The Inner Lives of Famous Faces

The Prowler (1951)
directed by Joseph Losey
rating: 4 out of 5 cravats
seen on the screen at The Egyptian Theatre

On the one hand, The Prowler is exactly what James Ellroy says it is, which is what got us into the theater in the first place. "Suffocating, ugly passion" does wonders at the box office, but I remember less about the escalating insanity that compels the principal players towards a ghost town in the desert (the landscape of atom bombs) than the early late-night scenes where the unfortunate object of Van Heflin's affection waits by the radio alone. So, probably, does Ellroy, and so does everyone. They're lush and lonely scenes. Evelyn Keyes' husband is a DJ, and each night he serenades her in his own sonorous, selfish way. When he goes off the air, she turns off the stereo and waits for him.
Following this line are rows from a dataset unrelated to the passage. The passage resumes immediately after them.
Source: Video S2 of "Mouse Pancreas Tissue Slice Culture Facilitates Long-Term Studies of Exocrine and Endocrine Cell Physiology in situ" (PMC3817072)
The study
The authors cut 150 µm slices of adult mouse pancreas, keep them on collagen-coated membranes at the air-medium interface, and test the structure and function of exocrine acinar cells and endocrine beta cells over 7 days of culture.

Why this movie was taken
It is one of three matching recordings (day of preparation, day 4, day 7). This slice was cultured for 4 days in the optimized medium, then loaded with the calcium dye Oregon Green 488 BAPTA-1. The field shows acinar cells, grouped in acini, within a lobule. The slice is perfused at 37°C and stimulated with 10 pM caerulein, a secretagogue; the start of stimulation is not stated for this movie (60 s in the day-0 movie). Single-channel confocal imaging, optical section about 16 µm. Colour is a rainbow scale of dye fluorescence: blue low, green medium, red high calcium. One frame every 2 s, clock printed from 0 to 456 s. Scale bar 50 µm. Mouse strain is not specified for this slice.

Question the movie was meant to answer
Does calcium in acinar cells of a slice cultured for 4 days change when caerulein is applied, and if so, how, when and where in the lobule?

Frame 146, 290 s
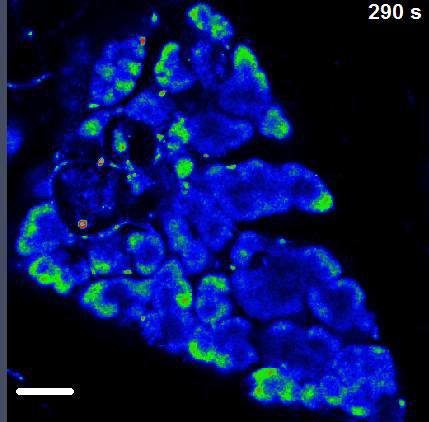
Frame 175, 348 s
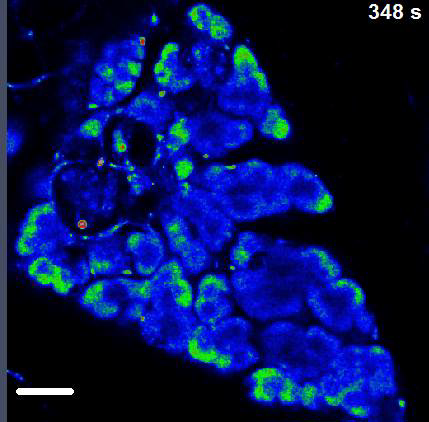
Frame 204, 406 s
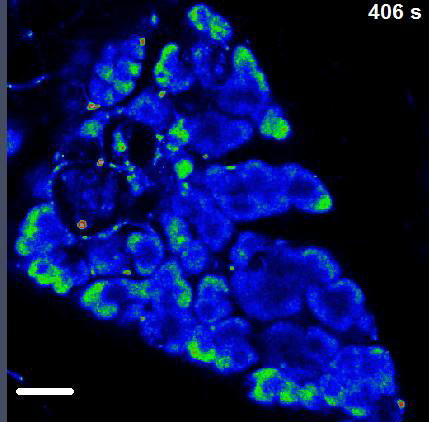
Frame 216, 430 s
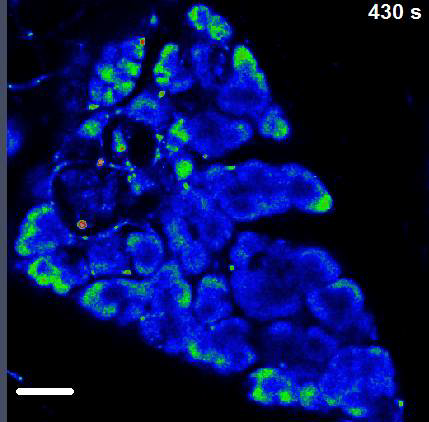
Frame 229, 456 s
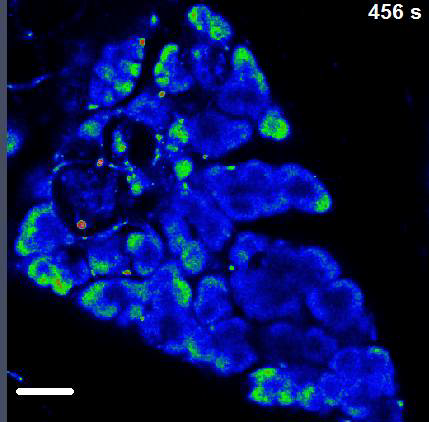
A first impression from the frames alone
Two interstitial bodies flash in sequence late in the movie. The first body is moderate at 402 s, near-saturated at 406 and 416 s, and partly recovered at 428 s. The second is faint at 406 s, intense at 416 s and low again by 428 s. They lie roughly 50 µm apart by the scale bar. The sampled acinar outlines hold, so the large depth jumps do not explain it. Debris should not rise and recover. Stellate cells, nerve fibres, endothelial cells or macrophages can all give calcium transients, and stellate cells usually respond to bradykinin or ATP more than to CCK. The order could be a signal passing through stroma or vessel wall, or two unrelated events. The notes treat such specks as debris.

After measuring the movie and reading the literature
Two cells between acini flash calcium
In one mouse pancreas slice cultured for four days, two small bodies between the enzyme-secreting acini, most likely living cells with fine processes, each brightened strongly and recovered within seconds of each other, but nothing shows that one triggered the other, and one of them had also flashed alone six minutes earlier.

What cannot be shown comes first: there is no cell label, no z-stack, no blocker and no recording without caerulein, and the one relay test available went against a relay, because B2 also fires without B1.

The flashes themselves are real. B1, at the base of the upper-left acinus, is steady for nearly seven minutes, jumps within one frame at 404 s, holds for about 20 s and recovers. B2, 53 um away just outside the wall of the dark space, peaks at 412-418 s with a brief dip and recovers. Neighbouring specks and image position hold. A fine line up the acinar edge lights with B1; drawn on some frames and tested on others it beat all 3000 shifted controls. B2 has a shorter, less secure line. Debris and focus changes explain this poorly, so I take both as living non-acinar cells, about 80%.

The order is weak evidence of a signal. It is seen once. B2 had flashed alone at 20-28 s with B1 silent. Nothing is seen leaving B1 towards B2. One B2 event within 8 s of B1 happens about 7% of the time by chance. B2's line led its body in the late event but stayed dark in the early one, so I withdraw any process-to-body rule. In favour of a link, a third dim body flashes at 414 s; three in 10 s has a chance of about 0.3-0.6%, but that body was chosen afterwards.

Cell type is a guess: stellate first, macrophage and nerve or glia close behind. CCK did not act on stellate cells, macrophages or neurons in earlier work, so a direct caerulein effect is unlikely. Spontaneous spikes are reported in macrophages and in a probable neuron, but a small control series found none in stellate cells or macrophages. The nearest work, PMC6046068, also describes nerve signals running along stellate processes; only the cultured, caerulein-treated setting is left as new.

It repeats in 0 of 2 other movies, where the detector finds acinar oscillations. All five figures and Table S1 were opened and none shows it; the text was searched by keyword. Verdict: two stromal-cell transients seen once together in one slice; cause and link untested.

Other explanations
1) Focus or depth change, 6%. For: real focus shifts occur elsewhere (about 36-50, 148-164, 248-250 s); image correlation drifts slowly at 400-416 s. Against: no step, flat neighbours; those shifts do not produce a flash in B1.
2) Drifting or rotating bright particle, 7%. For: small, near saturation, 1-2 px centroid movement while bright. Against: both bodies visible before and after in the same place; attached line lights with B1 in held-out frames.
3) Compression or colour-map artefact, 4%. For: blocks and clipping exaggerate size; the B2 dip at 414 s and the B2 line (8 pixels) are near this limit. Against: 5-12 frame duration, ordinary patches do not reach the B1 line's score.
4) Spill-over from acinar cells, 3%. The cell at (90,127) rises at 410-420 s, but it oscillates about every 60 s and lies elsewhere.
Separate question, linked firing (ATP, other paracrine signal or shared nerve input): about 35%. For: B1, B2 and S3 fire within 10 s in a 53-um patch; chance 0.3-0.6%, but S3 was picked after seeing the cluster. Against: B2 fires alone; no front; B2 line does not lead in its other event.

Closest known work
Nearest: PMC6046068 (opened). Same: in mouse pancreatic lobules, non-acinar cells flash separately from acini, including one apparently unprovoked short signal in a probable neuron, and signals propagating in nerve cells along stellate bodies and processes (n=14). Differs: lobules not cultured for days, high K+ evoked, cell types tested pharmacologically.
PMC8788766 (opened): macrophages show an occasional spontaneous spike; no effect of 100 nM CCK. Differs: no 4-day culture.
PMC4713750 (opened): CCK never elicits signals in stellate cells; they load dye better and have long processes.
PMC8903325 (opened): no spontaneous signals in stellate cells (n=4) or macrophages (n=9), which speaks against the spontaneous reading.
PMC9165796 (opened): OGB-1 slices; passages read concern acinar cells.
Left as new: only the setting, a 4-day cultured slice under caerulein, with two unlabelled cells.

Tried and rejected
Whole-frame shift and duplicate frames (none at 404-420 s). Particle drift. B1-B2 kymograph (signal only at the B2 end). My earlier 'process lights before body' for B2: seen in 1 of 2 events, so withdrawn as a rule. First box trace for the B1 process was weak (4.2 SD at best); the shaped, held-out mask was stronger. S3 rise at 34-50 s: coincides with a focus shift, not counted. Bodies at (402,405) and (347,420): frame edge, the second follows focus steps. Day-0 (80,135): flicker. Day-7 (159,81), (253,49): acinar-sized cells. First detector too lax (400 hits in the main movie), replaced by the blob census.

Their quiet Los Angeles neighborhood, the oddity of empty lots, and the quick transition from a comforting voice to silence renders the possibility that someone outside is looking in both terrible and comforting. There's a hall of fame in movies strictly for the night air in California, from The Big Sleep to Fallen Angel to this. The parallel on both ends - the psychotic and narcotic qualities to The Prowler that wash the senses clean - to the Dream Factory then and now means you never really lose Old Hollywood. One has to embrace the fact that John Huston financed this movie for Keyes even though he'd already divorced her: rapturous, rotted-heart contradictions.

Observe and Report (2009)
directed by Jody Hill
rating: 1 out of 5 cravats
seen on the screen at Grauman's Chinese Theatre

In March, I hadn't heard of Jody Hill. After Eastbound & Down I would follow him anywhere, and an afternoon show at a nearly empty Chinese Theatre seemed like an easy enough campaign on paper. There's no point in mincing words. I didn't like Observe and Report. It's mean-spirited, confused, and cruel. But I'm willing to try and give Hill the benefit of the doubt.
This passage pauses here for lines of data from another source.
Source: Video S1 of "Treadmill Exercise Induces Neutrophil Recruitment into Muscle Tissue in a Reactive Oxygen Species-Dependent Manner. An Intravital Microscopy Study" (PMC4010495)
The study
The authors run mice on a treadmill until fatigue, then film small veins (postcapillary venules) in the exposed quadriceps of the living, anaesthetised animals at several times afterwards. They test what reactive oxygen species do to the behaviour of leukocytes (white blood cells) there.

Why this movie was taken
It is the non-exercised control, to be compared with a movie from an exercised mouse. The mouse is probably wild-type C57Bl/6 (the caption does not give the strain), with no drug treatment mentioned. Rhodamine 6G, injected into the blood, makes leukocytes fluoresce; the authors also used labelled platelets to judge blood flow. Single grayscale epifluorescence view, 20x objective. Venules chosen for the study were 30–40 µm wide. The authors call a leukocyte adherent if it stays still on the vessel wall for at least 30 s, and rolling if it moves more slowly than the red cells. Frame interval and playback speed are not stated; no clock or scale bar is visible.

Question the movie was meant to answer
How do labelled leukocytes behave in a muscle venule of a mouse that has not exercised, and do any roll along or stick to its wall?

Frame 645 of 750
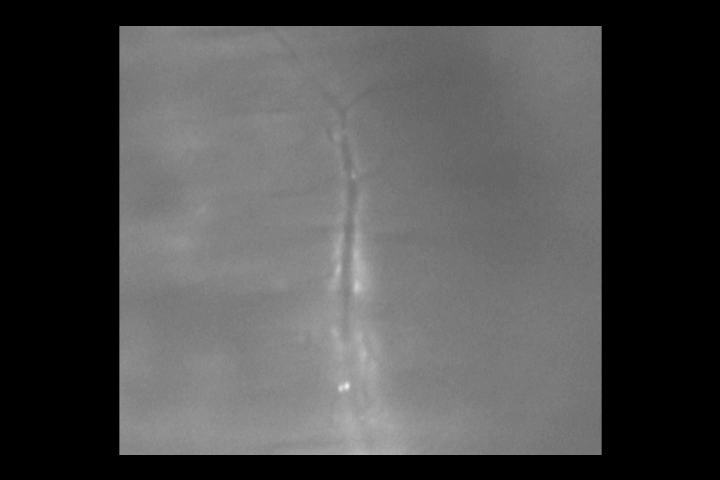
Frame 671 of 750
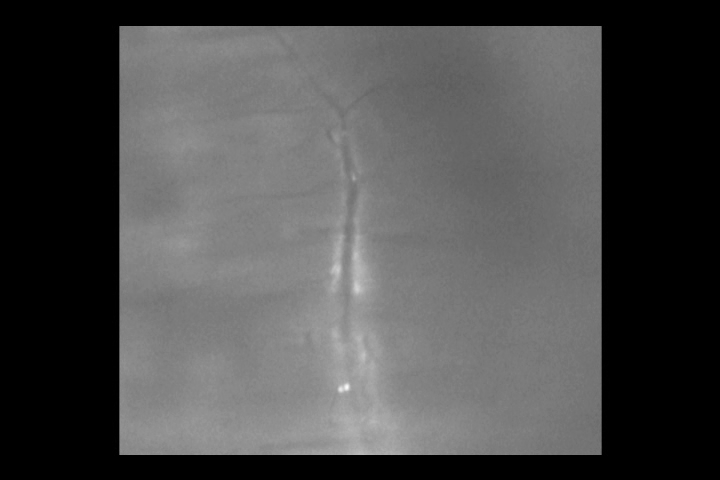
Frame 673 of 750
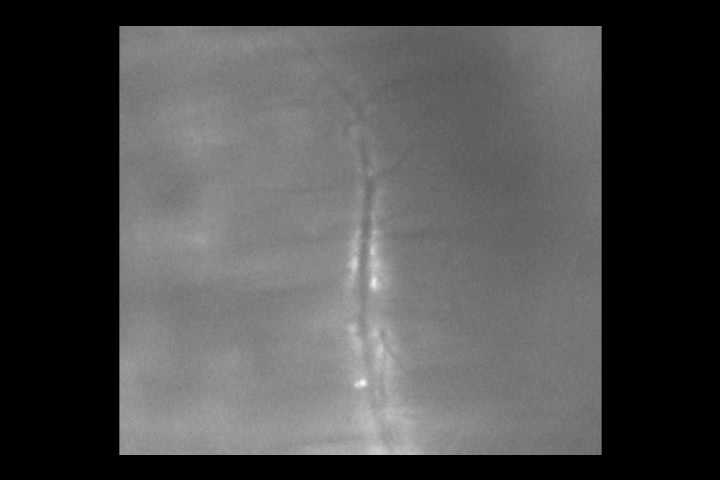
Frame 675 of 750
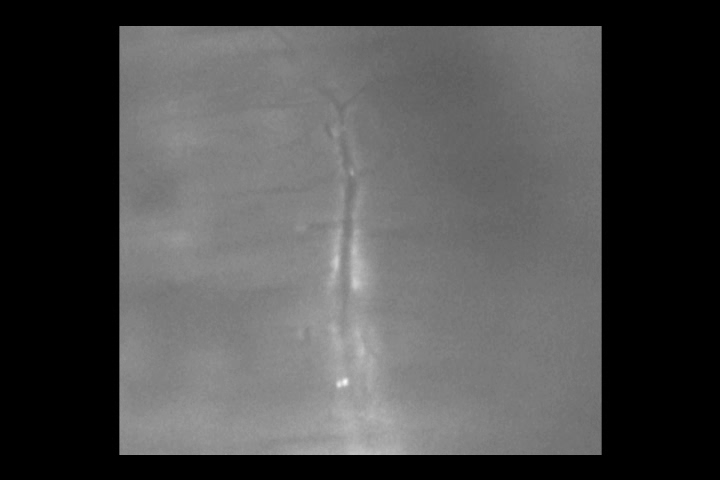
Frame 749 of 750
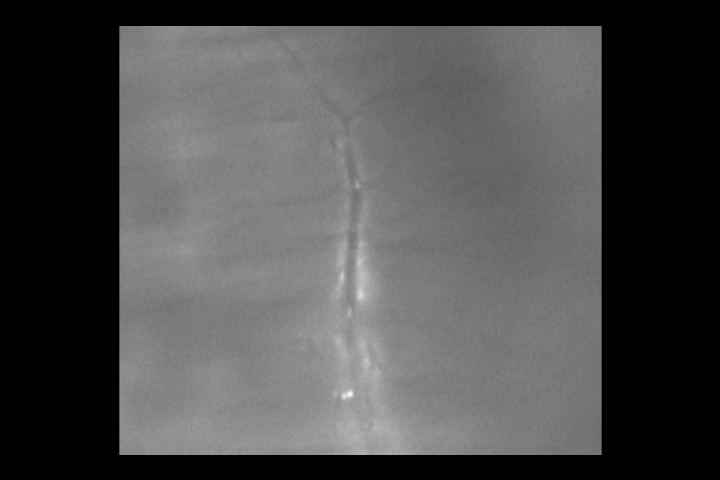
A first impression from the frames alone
A leukocyte creeps along an unexercised venule and slows further, in a lumen where other cells pass far faster. Frames: a labelled cell enters from a capillary, is swept about two lumen widths, then covers only about three lumen widths from 683 to 749, slowing after about 705. Other labelled cells in this lumen go roughly fifteen to twenty times faster. Knowledge: selectin bonds make leukocytes roll, and surgical exposure can switch on P-selectin. Inference: this is braked rolling, or even slow intraluminal crawling, in the control. It lies over the middle of the column rather than at an edge, so it is probably held on the upper or lower wall, where edge-based scoring could miss it. A switch of cells during the frozen frames 699–703 is not excluded.

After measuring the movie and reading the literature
A white cell rolls slowly in resting muscle
In one film of a mouse that had not exercised, one of five clearly visible white blood cells in a small muscle vein drifts along roughly ten to twenty times more slowly than three others, which looks like the ordinary background rolling that the paper already counts in its control animals and pictures in its own figure.

What cannot be tested comes first: this file has no clock, scale, depth, red-cell speed or blocking antibody, so rolling by adhesive bonds is inferred, and P-selectin or surgery as the cause is untested.

The slow cell is real. After tissue motion is removed it is a compact spot in the dark lumen from frame 683 to the end, moving 23 px, about two lumen widths. It reaches the lumen from a left side capillary. Of five bright cells followed in this lumen it is the only one slow throughout; one stops and three are fast. The automatic count missed one visible fast cell, so five is a lower bound. The fast cells move about 9 to 28 times faster, depending on the stretch. Dim tracks of intermediate speed also exist, so slow and fast are not cleanly separated. The cell slows only after about frame 717 and may partly recover.

The frozen frames are a recurring recording fault in both epifluorescence movies. Over 699-703 one hidden interval of about 14 frames explains both the slow and the fast cell's jump. The next freeze hides no extra time (7.1 frames against 8 shown), so a swap of cells is unlikely but not excluded.

Ordinary rolling is the best reading, about 75%. Ten hand-chosen slow cells in the exercised movie move at 0.43-0.72 px per frame, all a little faster than this one. Crawling, at about 10 µm per minute, would be far slower if playback is near real time, which is assumed. Mechanical hindrance of a cell fresh from a capillary remains possible. Contact with the upper or lower wall cannot be judged in a lumen two to three cells wide.

The paper already covers this. It plots control rolling at about 10 to 26 cells per minute (Figs 3A, 5B, 5F, 6A, S1C), and its control image, Fig. 4A, shows the arrangement of frames 699-703 with this cell. The passages read contain no edge-only scoring rule. Single-cell speeds are not given.

The nearest opened paper, PMC2217554, reports rolling attributed to surgical trauma in unstimulated mouse cremaster venules. Left as new is one cell's track in unexercised quadriceps. The idea that capillary mouths seed rolling has one cell for it and one against: the overtaker also came from a side capillary and went on fast.

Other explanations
Mechanical hindrance or deformation without bonds (about 10%): elongated, just left a capillary, in a lumen 2-3 cell widths wide; against, a neighbour passes freely. Not separable without a block.
Separate slow vessel above or below (about 7%): it follows the lumen axis where a side capillary joins; single-plane epifluorescence cannot exclude it.
Intraluminal crawling (about 5%): published crawling is about 10 µm/min (PMC4007766). With assumed near real-time playback (tissue motion repeats every ~15 frames) and an assumed 1-2 µm/px, this cell moves at about 4-20 µm/s, at least twenty times too fast. Rests on assumed scale and rate.
Cell swap during 699-703 (about 10%, not exclusive of rolling): one hidden interval of about 14 frames fits both cells and the slow cell's shape is unchanged; but other freezes hide less time (7.1 frames at 735-743; median 7 in Video S2), so this is a consistency check, not proof. If swapped, each piece (683-699, 705-749) is still slow.
Drift, focus or bleaching: rejected; landmarks were registered and the stopped cell stays within about 1 px over 671-749.

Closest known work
Nearest: PMC2217554 (opened), unstimulated mouse cremaster venules of about 32-34 µm, rolling flux about 20%, attributed to surgical trauma and P-selectin. Same: unstimulated, surgically exposed mouse muscle with rolling and some adhesion. Differs: cremaster, chimeric and heterozygous mice, many cells, known scale. Left as new: only one cell's track in unexercised quadriceps.
PMC4010495 (source, opened): same movie; counts control rolling and pictures this cell; no speeds found.
PMC4396399 (opened): surgery-induced, P-selectin-dependent rolling in cremaster; tests the molecule.
PMC3102115 (opened): same model with per-cell velocities and a critical-velocity test.
PMC6008471 (opened): adhesion favoured where capillaries open into venules, and slow rolling with red cells in a device; inflamed brain and in vitro.
PMC4007766 (opened): crawling at about 10 µm/min.
PMC7700516 (opened): cremaster and ear rolling, about 53-57 µm/s; its text is ambiguous about which group the 53 belongs to.
PMC3603207 (opened): cremaster rolling 55-64 µm/s after KC.

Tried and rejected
Cell swap: tested by jump sizes at freezes; favours one cell but the later freeze does not show the same hidden time. Video S2 freezes gave a median of 7 equivalent frames for 6 displayed, some near 12 or 16 and one failed match at 0. Midline position as evidence for upper or lower wall contact: rejected, lumen only 2-3 cell widths. Physical scale from the stated 30-40 µm: would make cells about 11-19 µm wide, so the vessel may be narrower or the dark band is not the full lumen; no scale adopted. Automatic track count: missed a visible overtaking cell, so the count of 5 is a lower bound. Steady braking towards arrest: rejected, speed partly recovers. The first version's 2.5 px/frame lower bound for other cells was wrong for dim tracks (about 2).

When David Gordon Green went to Hollywood, Hill - his classmate - stayed behind. For ten years, he went to the movies in North Carolina and watched whatever it was that Ben Stiller and Will Ferrell starred in. "These are funny," Hill would think, but they could be funnier, and more violent, with lots more swearing. When Knocked Up came out, I like to think that Hill, like me, couldn't move past that most ridiculous of premises - the beauty and the slob - and that, very possibly, he turned to Danny McBride or Ben Best and said, "That would never happen in real life." In real life, it wouldn't be funny if Seth Rogen got Katherine Heigel drunk and then had sex with her, because she'd need to have a lot to drink to do it, and Knocked Up - which never mentions the word "abortion" - never mentions the word "rape" either.

Flush from the success of The Foot Fist Way (apparently Eastbound & Down got underway after O & R), Hill gets to make his Hollywood movie. He casts Seth Rogen (probably because he has to, but it fits), and all the things Hill's been thinking about for ten years become manifest in one very horrible moment: a rape scene. He wants his comedy to be different, he thinks - he throws around Taxi Driver in interviews - but when the moment comes, he pulls his punch. It would be worse if Anna Farris, passed out on her bed with vomit on the pillow, said nothing; what she says doesn't change anything, but it lessens the blow of what we've just realized we're watching. I made it through the rest of the movie this way, when I might have walked out instead.

But even if I'm right - if a nod is as good as a wink to blind Judd Apatow - I can still feel a little sick just having written those last two paragraphs. I don't have to like Observe and Report, and I don't.